El film del británico Neil Marshall muestra su mejor faceta en el refinado trabajo visual debido a la estupenda fotografía de Sam McCurdy, que contrapone la imponencia de los bosques, las caídas de agua, los ríos torrentosos y las montañas, con la profunda oscuridad y rugosidad de las texturas que tapizan la cueva.
Este juego de exterior luminoso interior ominoso da el marco ideal a un relato de «suspense» de exquisitos efectos dramáticos.

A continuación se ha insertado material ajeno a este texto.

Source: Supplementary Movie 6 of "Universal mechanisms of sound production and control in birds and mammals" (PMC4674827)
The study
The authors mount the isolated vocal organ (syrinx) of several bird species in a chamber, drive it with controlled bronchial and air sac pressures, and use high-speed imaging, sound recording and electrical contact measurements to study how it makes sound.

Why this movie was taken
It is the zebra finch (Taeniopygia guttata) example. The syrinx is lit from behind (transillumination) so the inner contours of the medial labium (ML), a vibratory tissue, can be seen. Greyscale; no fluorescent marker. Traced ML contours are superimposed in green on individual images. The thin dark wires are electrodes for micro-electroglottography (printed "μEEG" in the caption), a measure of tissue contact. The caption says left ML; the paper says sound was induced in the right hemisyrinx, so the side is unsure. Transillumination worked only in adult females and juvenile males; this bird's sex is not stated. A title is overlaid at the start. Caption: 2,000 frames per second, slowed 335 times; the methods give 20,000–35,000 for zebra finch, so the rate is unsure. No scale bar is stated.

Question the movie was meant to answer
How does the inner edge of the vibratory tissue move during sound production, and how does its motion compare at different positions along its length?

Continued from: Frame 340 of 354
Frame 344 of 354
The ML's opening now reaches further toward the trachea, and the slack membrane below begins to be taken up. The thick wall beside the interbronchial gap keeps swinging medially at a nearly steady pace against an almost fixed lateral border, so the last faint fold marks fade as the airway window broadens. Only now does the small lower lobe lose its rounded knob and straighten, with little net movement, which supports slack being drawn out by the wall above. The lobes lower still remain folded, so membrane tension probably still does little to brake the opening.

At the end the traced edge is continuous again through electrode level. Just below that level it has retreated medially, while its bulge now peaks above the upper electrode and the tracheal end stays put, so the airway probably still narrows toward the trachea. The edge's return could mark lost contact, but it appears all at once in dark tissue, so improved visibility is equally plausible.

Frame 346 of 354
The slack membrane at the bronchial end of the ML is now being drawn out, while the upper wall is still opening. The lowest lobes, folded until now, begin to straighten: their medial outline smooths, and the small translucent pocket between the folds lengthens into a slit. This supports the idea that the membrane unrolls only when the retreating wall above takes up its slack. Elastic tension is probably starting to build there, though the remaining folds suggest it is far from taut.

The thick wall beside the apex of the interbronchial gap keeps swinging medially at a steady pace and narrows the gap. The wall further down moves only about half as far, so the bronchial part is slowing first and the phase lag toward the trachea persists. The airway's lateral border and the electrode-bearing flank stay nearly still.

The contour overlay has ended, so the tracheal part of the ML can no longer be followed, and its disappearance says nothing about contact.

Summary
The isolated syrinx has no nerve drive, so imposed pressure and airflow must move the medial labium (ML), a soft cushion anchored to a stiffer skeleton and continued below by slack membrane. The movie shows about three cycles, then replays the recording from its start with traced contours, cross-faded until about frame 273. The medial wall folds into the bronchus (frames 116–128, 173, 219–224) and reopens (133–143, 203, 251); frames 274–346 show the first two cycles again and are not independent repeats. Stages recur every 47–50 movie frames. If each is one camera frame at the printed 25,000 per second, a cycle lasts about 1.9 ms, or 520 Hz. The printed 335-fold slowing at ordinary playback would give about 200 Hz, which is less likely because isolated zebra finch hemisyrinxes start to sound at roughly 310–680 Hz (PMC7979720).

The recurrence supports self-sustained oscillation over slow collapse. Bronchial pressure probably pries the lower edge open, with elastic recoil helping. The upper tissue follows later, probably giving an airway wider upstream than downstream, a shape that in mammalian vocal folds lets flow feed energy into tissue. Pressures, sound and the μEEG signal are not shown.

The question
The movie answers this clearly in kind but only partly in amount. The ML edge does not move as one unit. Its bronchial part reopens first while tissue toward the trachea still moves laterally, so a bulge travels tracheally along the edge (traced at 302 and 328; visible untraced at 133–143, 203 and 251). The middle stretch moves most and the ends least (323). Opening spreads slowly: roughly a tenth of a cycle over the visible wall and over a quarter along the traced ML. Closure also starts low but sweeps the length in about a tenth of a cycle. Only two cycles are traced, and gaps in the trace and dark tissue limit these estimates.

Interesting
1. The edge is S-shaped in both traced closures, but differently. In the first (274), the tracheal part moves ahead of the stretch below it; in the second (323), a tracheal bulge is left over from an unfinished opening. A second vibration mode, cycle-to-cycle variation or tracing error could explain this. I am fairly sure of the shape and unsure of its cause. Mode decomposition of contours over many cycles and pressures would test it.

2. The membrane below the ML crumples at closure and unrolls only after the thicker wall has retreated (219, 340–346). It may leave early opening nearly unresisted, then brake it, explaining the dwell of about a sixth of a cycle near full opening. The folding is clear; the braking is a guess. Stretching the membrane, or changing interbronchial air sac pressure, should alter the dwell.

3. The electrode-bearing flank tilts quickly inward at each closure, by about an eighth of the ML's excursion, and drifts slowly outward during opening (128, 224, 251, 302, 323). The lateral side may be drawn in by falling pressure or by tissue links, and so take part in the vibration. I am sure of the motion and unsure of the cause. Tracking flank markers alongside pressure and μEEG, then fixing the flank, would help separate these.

Estos dejan de tener la misma trascendencia cuando del terror cotidiano de la naturaleza en estado primitivo y el deterioro de las relaciones entre las amigas, envenenadas por el recelo mutuo y el sálvese quien pueda, Marshall pasa a jugar con el elemento sobrenatural a través de esas horribles criaturas afectas a la carne humana y animal, y de las que no se explica el origen.
Aún así la película respira tensión y fobia, por momentos de una fuerza arrolladora.
Quizá hasta podría hacerse una consideración bíblica de este «descenso», ya que frente a algunas culpas que salen a relucir entre el grupo femenino, el horror que sobreviene bien puede interpretarse como una caída en el infierno de estas mujeres que llevadas a una situación límite, actúan como animales tratando de salvar el pellejo.
No parece haber sido ésa, sin embargo, la intención de Neil Marshall al construir su film: según él mismo ha declarado, se divirtió permanentemente en el rodaje y la creación de los repugnantes «crawlers» lo llenó de placer. El mismo que sentirán, sin duda, los aficionados al cine de terror cuando vean «El descenso», que con su bajo presupuesto y con un cast casi desconocido, logrará sacudirlos en sus butacas.